The Seva App is a proposed model that could pool micro-contributions from citizens, high-net-worth individuals (HNIs), and ultra-high-net-worth individuals (UHNIs) to create a massive annual healthcare fund. At minimum, this fund could generate 46,419,60,00,000 INR (forty-six thousand four hundred nineteen crore sixty lakh rupees) or ₹46,419.6 crore (forty-six thousand four hundred nineteen point six thousand crore rupees) per year, potentially funding 50,00,00,000 (fifty crore) treatments annually at ₹10,000 (ten thousand rupees) per treatment.
How Contributions Are Structured
- Regular users (₹20/month): 64.65% of the base fund
- HNIs (₹100/month): 0.12%, small because most HNIs are land or real-estate rich but cash-poor.
- UHNWIs (₹1,00,000/month): 35.24%, leveraging their liquidity-heavy share portfolios.

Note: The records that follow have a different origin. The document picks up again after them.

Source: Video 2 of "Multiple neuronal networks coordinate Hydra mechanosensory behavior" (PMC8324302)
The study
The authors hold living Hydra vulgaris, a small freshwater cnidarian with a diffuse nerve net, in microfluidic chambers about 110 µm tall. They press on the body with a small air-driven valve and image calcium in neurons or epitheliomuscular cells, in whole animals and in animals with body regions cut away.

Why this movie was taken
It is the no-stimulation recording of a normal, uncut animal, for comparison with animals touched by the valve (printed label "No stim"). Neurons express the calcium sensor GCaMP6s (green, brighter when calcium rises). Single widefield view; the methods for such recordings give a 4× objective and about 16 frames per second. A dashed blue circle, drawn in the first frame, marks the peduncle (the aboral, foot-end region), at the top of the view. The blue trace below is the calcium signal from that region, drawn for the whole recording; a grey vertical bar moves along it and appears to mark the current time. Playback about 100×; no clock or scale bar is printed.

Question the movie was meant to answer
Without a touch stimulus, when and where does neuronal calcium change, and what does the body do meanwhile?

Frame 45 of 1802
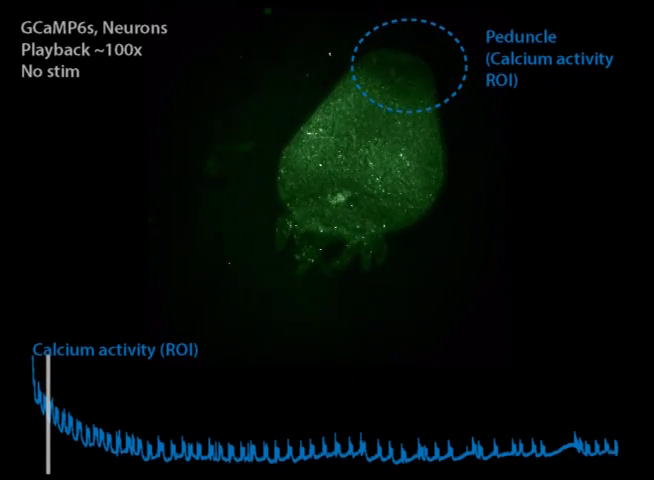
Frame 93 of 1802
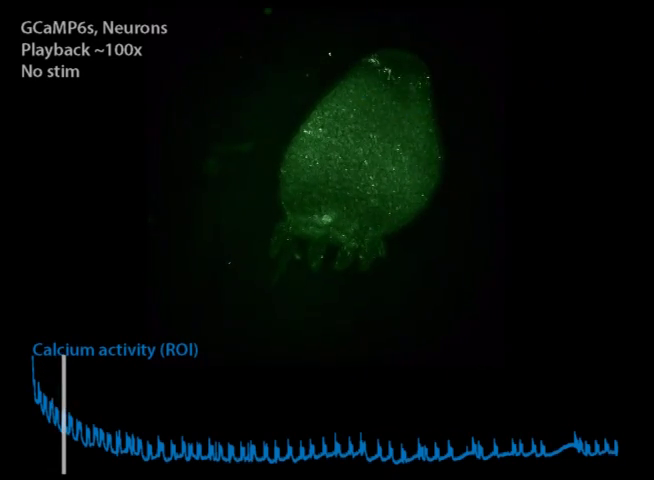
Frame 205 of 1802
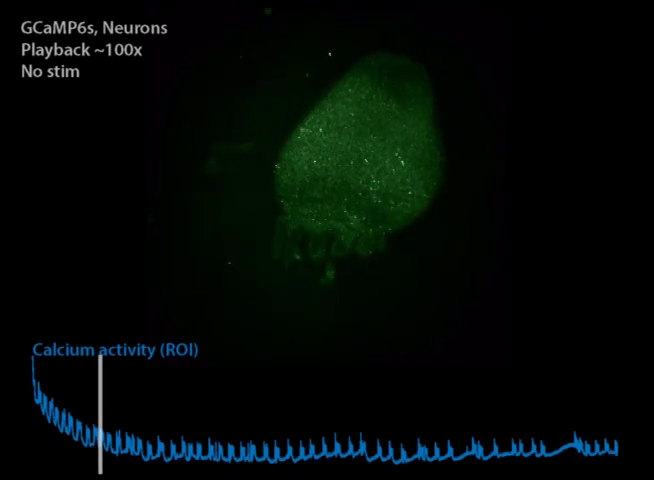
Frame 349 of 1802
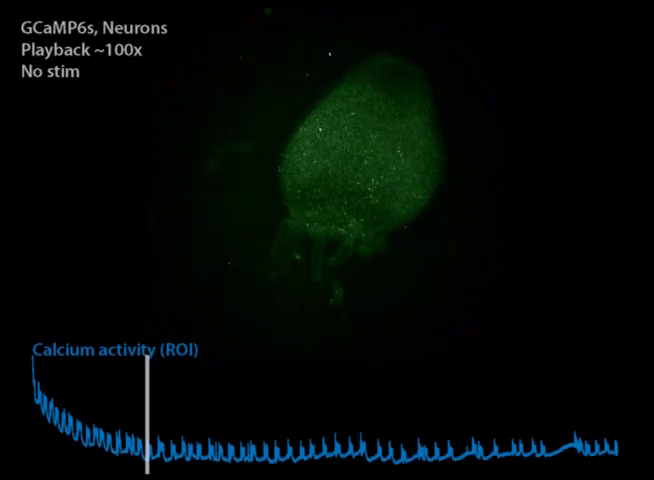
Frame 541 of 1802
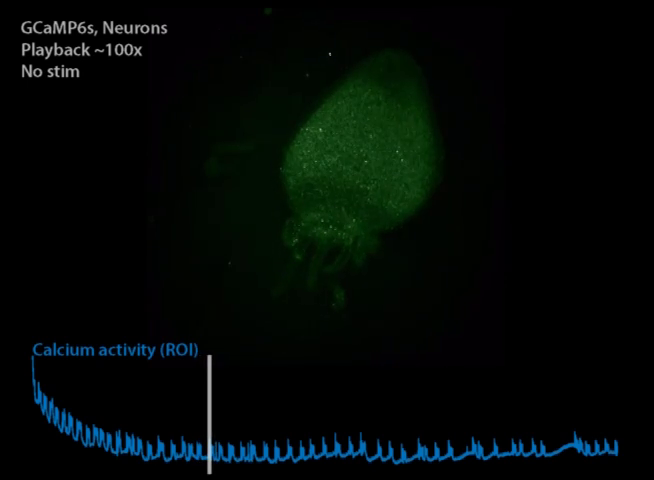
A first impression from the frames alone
Column and oral neurons peak seconds after the peduncle, too late for simple conduction. Seen: at frame 309 the peduncle arc is bright while the column and head look ordinary. Notes record that about four frames later the arc is fading while scattered column and oral neurons flash, with little change in body length. Other bursts match: at frame 155 oral neurons and a short row of column neurons beside the peduncle are bright with the arc dark, and several later bursts show oral neurons brightest 4-8 frames after the arc lights. Known: contraction pulses conduct along a Hydra far faster than the roughly 12 s this gap implies at about 3 s per frame. Inference: one travelling pulse cannot explain the delay. Body neurons may join only the later pulses of a burst, respond to the contraction itself, or belong to a network recruited afterwards.

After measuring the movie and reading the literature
Foot neurons lead, body neurons brighten seconds later
In one undisturbed Hydra, neurons near the foot reach peak brightness before neurons of the body and mouth end in most contraction bursts, a lag that is real but too coarsely sampled to time, and that fits a published foot-first start of bursts plus slow build-up of the calcium signal.

What cannot be settled comes first: the movie as available gives one frame every 13-14 s, pulses within a burst are seconds apart, and neither full-rate traces of this recording nor a calcium-insensitive label in this animal could be examined. Onset order and mechanism are inferred.

The observation stands. In each spontaneous contraction burst an arc of peduncle neurons lights up near the foot. Between frames 309 and 313 that arc fades while column spots triple and oral spots more than double, with 32 of 52 column spots doubling against at most 10 in any other frame examined. Frame 313 is the extreme of a pattern: in 27 bursts before frame 700 the column peaks after the arc in 19 and the oral region in 23, by a symmetric count. Diffuse background, the motion control, does so in 7. In later, dimmer bursts the background lags as well, so those add little.

The inference is weaker. A late peak need not mean a late start. Column and oral signals outlast the arc, keeping 77% and 123% of their excess one step after its last bright sample, against 7% for the arc. In the source paper's full-rate averages, all three CB neurons shown outside the peduncle jump with the peduncle's onset, weakly, and then build to a broad maximum 14-25 s later by eye. That partly meets the reader's own refuting condition. The reader's option that body neurons join later pulses survives, and is in print: PMC8144215 shows the foot circuit firing alone on the first pulse, with the body circuit joining afterwards.

Simulations do not choose cleanly. Identical firing with slow decay predicts too much same-sample correlation; missing only the first pulse also does; gradual recruitment fits, but so does a fixed delay. I put recruitment plus accumulation at about 60%.

Repeats are mixed. The column peaks late in 10 of 13 headless bursts, so the head is not needed, and in 26 of 47 in a stimulated whole animal, but in only 15 of 45 in the bisected animal. There the oral region is already up at the first arc sample in 42 of 45 bursts, against a general delay. Video 18 does not resolve it.

What remains is narrow: in this one animal oral neurons still gain signal after the peduncle is dark. One MR neuron in Fig 4-supplement 2 has a similar late peak, but the authors report MR neurons as not tied to spontaneous contractions. Their deposited single-neuron traces could decide it.

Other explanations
1. Identical firing, slow indicator signal only (about 20%). For: slow column decay, simultaneous jumps in 3 of 3 neurons. Against: simulated lag 0/+1 is 0.50-0.74/0.40-0.66, lag 0 too high at every decay tried (8, 14, 25 s); column is up at the first arc sample in only 15 of 27 bursts.
2. True delay or separate network recruited after the burst, such as mechanically responsive (MR) neurons (about 15%). For: fixed delay fits; oral excess at 123% after the arc darkens; one MR neuron has a late spontaneous peak in Fig 4-supp 2d. Against: authors report MR neurons inactive with spontaneous contractions; 3 of 3 distant CB neurons jump at onset; V6 oral is up at once in 42 of 45.
3. Mechanical feedback from contraction (about 3%). Not tested here.
4. Motion, packing or focus (about 2% for the early bursts). Against: background follows the arc in 7 of 27 early bursts, spots in 19 and 23; source GFP control shows little peduncle or whole-frame change during valve presses (Fig 2-supp 3), though the GFP animal's length was also nearly flat and spontaneous bursts are not shown. For: late-burst background lags too (18 of 27).
5. Coarse sampling: cannot give a consistently signed lag, but makes the 12 s figure unreliable.

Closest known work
PMC8144215 (opened) is nearest: foot circuit alone fires on the first pulse of a burst, body circuit mostly silent, then synchronous. Same: foot first, body later. Differs: a one-pulse lead rather than a lag in peak of about one 14 s step; also some neck neurons fired early under blue light. Left as new: only the size of the peak lag in this movie, which sampling does not resolve.
PMC8324302 (source, opened): same preparation; onset-aligned averages show jump plus late hump.
PMC7452734 (opened by search terms) and PMC10542483 (opened by search terms): no regional lag in passages seen.
PMC3882753 (abstract only): innexin-2 nerve cells of the lower column and spontaneous contraction.
Szymanski and Yuste 2019: not opened, known from the source's citation.

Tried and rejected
Motion as cause of the early bursts: rejected; not excluded for late bursts. Skipping only the first pulse: does not fit. Slow decay alone: fits worse than ramp or delay. Intermediate frames: not available. Blue trace for finer timing: peduncle only, 0.33 pixel per frame. Video 18: broad, unresolved. Head needed for column lag: no in V8, 10 of 13 bursts. My first per-burst counts used an asymmetric window that favoured late peaks; replaced by a symmetric one. My earlier 15-20 s reading of the Fig 4d hump is widened to 14-25 s.

This three-tiered model ensures that while the masses form the backbone, the ultra-wealthy contribute proportionately more, making the pool equitable yet sustainable.
Executive summary
Core idea: Every non-BPL telecom subscriber pays a mandatory ₹20 per month into a ring‑fenced national social fund.
An additional ₹5 per month service fee (for infrastructure and a Platinum reserve) is collected; any surplus from that fee flows into the fund.
Tiered contributions: Regular users (₹20), HNIs (₹100), UHNWIs (₹1,00,000) — with regular and UHNWIs providing a large share of the pool.
Platinum Plan: guarantees 14% of the target for eligible health fundraisings; if short, the platform can bridge via the reserve and, if needed, government-backed guarantees that enable concessional bank loans but charges 4% of funds raised
Fund shape: a floating, liquid pool; mandatory base contributions ensure predictable annual capital.